=== Begin Enclosure ===
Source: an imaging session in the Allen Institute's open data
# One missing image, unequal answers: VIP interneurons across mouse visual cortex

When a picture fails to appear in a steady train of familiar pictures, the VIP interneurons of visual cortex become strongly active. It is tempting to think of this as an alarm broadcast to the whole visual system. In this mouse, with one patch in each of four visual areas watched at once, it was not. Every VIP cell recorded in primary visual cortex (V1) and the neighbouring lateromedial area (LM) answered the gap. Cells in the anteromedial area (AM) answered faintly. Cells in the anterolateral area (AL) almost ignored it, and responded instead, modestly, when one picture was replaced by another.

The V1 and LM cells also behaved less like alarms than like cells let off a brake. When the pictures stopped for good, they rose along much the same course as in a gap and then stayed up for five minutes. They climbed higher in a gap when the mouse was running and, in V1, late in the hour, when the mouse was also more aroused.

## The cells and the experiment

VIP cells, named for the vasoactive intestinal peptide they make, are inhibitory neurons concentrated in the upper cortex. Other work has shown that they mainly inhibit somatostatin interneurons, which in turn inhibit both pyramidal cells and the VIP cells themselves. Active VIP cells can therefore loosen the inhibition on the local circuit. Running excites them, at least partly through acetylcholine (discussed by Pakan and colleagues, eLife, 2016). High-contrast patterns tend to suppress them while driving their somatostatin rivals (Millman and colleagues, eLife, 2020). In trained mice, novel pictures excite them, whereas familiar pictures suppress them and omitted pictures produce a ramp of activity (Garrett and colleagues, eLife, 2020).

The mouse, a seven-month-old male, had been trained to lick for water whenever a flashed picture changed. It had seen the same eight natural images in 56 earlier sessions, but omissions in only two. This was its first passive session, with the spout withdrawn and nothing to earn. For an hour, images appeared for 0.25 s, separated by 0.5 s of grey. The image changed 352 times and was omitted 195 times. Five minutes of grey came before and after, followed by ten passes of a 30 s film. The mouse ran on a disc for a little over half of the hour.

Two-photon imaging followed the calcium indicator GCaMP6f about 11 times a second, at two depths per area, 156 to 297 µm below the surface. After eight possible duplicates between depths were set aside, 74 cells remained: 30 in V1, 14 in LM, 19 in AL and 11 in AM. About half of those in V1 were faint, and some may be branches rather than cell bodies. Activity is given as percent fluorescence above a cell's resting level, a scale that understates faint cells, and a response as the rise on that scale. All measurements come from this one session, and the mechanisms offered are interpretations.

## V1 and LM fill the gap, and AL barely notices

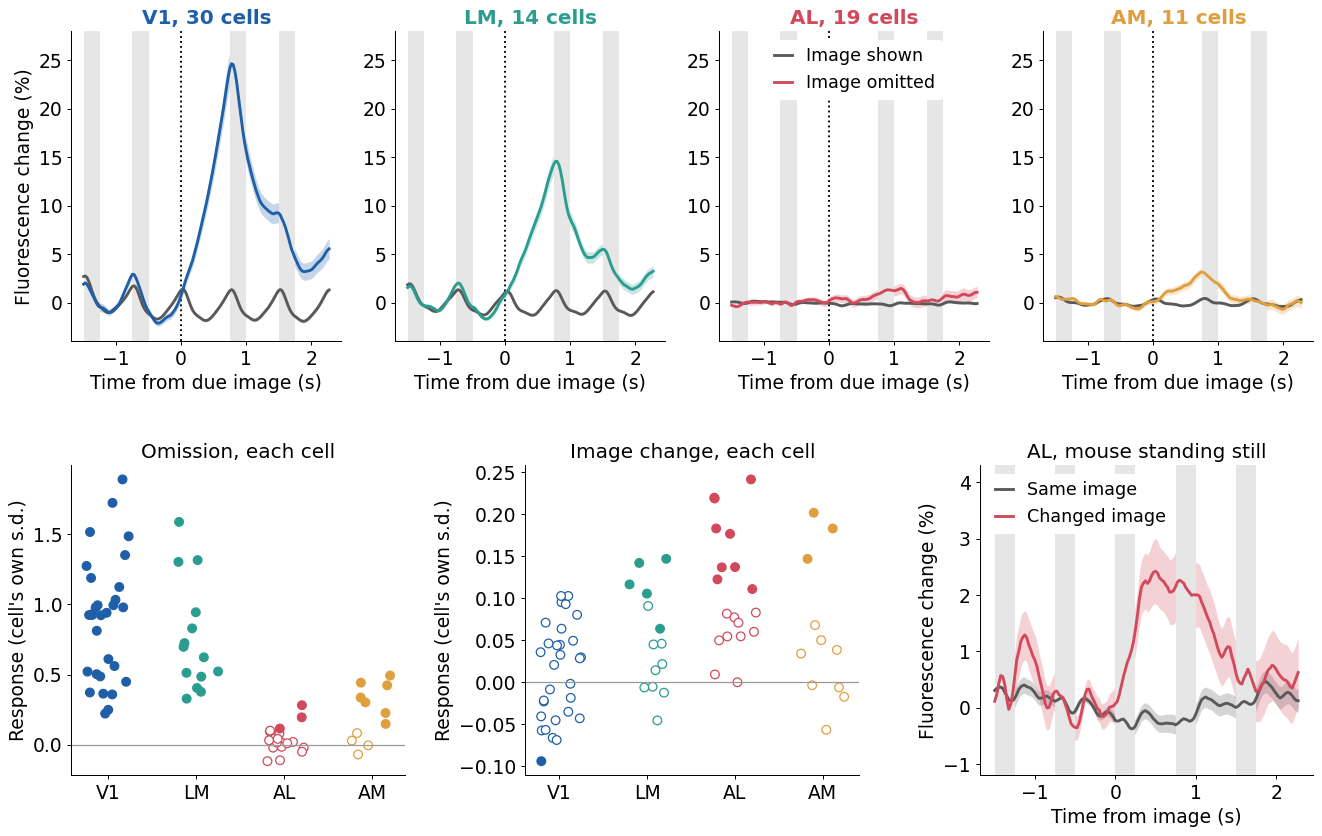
*Top: mean activity around an omitted image; grey bars mark images. Bottom left and middle: single cells, filled where the response differed from chance; note the different scales. Bottom right: AL cells at an image change.*

V1 and LM cells ran in counterpoint to the pictures. They climbed during each grey interval and turned downward within about 0.1 s of the next image. Of their 44 cells, 39 followed this rhythm, and all but one of those peaked close to image onset. When an image was omitted, the climb simply went on. Firing in V1, as inferred from the calcium signal, reached about eight times its usual pre-image level, then fell by 90% within 0.2 s of the picture's return.

All 30 V1 cells and all 14 LM cells responded to omissions, by an average of 21% and 12% late in the gap. A few very strong cells lift these averages; the median cell gave 12% and 7%. In AM, 7 of 11 cells responded, and the area averaged under 3%. In AL only 3 of 19 did, and the area averaged 0.6%. Relative to each cell's own fluctuations, the median response was 0.93 standard deviations in V1, 0.66 in LM, 0.23 in AM and 0.02 in AL. The split held at both depths.

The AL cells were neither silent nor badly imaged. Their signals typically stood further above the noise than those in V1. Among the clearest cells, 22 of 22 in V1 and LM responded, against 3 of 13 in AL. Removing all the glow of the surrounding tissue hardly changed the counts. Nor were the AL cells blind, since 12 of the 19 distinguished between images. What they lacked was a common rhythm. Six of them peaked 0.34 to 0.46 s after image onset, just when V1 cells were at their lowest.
=== End Enclosure ===
### WHAT YOU WILL DO
A faithful copy of each entry is required, and no picture may be carried into it.

### ANSWER SPACE
Source: an imaging session in the Allen Institute's open data
# One missing image, unequal answers: VIP interneurons across mouse visual cortex

When a picture fails to appear in a steady train of familiar pictures, the VIP interneurons of visual cortex become strongly active. It is tempting to think of this as an alarm broadcast to the whole visual system. In this mouse, with one patch in each of four visual areas watched at once, it was not. Every VIP cell recorded in primary visual cortex (V1) and the neighbouring lateromedial area (LM) answered the gap. Cells in the anteromedial area (AM) answered faintly. Cells in the anterolateral area (AL) almost ignored it, and responded instead, modestly, when one picture was replaced by another.

The V1 and LM cells also behaved less like alarms than like cells let off a brake. When the pictures stopped for good, they rose along much the same course as in a gap and then stayed up for five minutes. They climbed higher in a gap when the mouse was running and, in V1, late in the hour, when the mouse was also more aroused.

## The cells and the experiment

VIP cells, named for the vasoactive intestinal peptide they make, are inhibitory neurons concentrated in the upper cortex. Other work has shown that they mainly inhibit somatostatin interneurons, which in turn inhibit both pyramidal cells and the VIP cells themselves. Active VIP cells can therefore loosen the inhibition on the local circuit. Running excites them, at least partly through acetylcholine (discussed by Pakan and colleagues, eLife, 2016). High-contrast patterns tend to suppress them while driving their somatostatin rivals (Millman and colleagues, eLife, 2020). In trained mice, novel pictures excite them, whereas familiar pictures suppress them and omitted pictures produce a ramp of activity (Garrett and colleagues, eLife, 2020).

The mouse, a seven-month-old male, had been trained to lick for water whenever a flashed picture changed. It had seen the same eight natural images in 56 earlier sessions, but omissions in only two. This was its first passive session, with the spout withdrawn and nothing to earn. For an hour, images appeared for 0.25 s, separated by 0.5 s of grey. The image changed 352 times and was omitted 195 times. Five minutes of grey came before and after, followed by ten passes of a 30 s film. The mouse ran on a disc for a little over half of the hour.

Two-photon imaging followed the calcium indicator GCaMP6f about 11 times a second, at two depths per area, 156 to 297 µm below the surface. After eight possible duplicates between depths were set aside, 74 cells remained: 30 in V1, 14 in LM, 19 in AL and 11 in AM. About half of those in V1 were faint, and some may be branches rather than cell bodies. Activity is given as percent fluorescence above a cell's resting level, a scale that understates faint cells, and a response as the rise on that scale. All measurements come from this one session, and the mechanisms offered are interpretations.

## V1 and LM fill the gap, and AL barely notices

*Top: mean activity around an omitted image; grey bars mark images. Bottom left and middle: single cells, filled where the response differed from chance; note the different scales. Bottom right: AL cells at an image change.*

V1 and LM cells ran in counterpoint to the pictures. They climbed during each grey interval and turned downward within about 0.1 s of the next image. Of their 44 cells, 39 followed this rhythm, and all but one of those peaked close to image onset. When an image was omitted, the climb simply went on. Firing in V1, as inferred from the calcium signal, reached about eight times its usual pre-image level, then fell by 90% within 0.2 s of the picture's return.

All 30 V1 cells and all 14 LM cells responded to omissions, by an average of 21% and 12% late in the gap. A few very strong cells lift these averages; the median cell gave 12% and 7%. In AM, 7 of 11 cells responded, and the area averaged under 3%. In AL only 3 of 19 did, and the area averaged 0.6%. Relative to each cell's own fluctuations, the median response was 0.93 standard deviations in V1, 0.66 in LM, 0.23 in AM and 0.02 in AL. The split held at both depths.

The AL cells were neither silent nor badly imaged. Their signals typically stood further above the noise than those in V1. Among the clearest cells, 22 of 22 in V1 and LM responded, against 3 of 13 in AL. Removing all the glow of the surrounding tissue hardly changed the counts. Nor were the AL cells blind, since 12 of the 19 distinguished between images. What they lacked was a common rhythm. Six of them peaked 0.34 to 0.46 s after image onset, just when V1 cells were at their lowest.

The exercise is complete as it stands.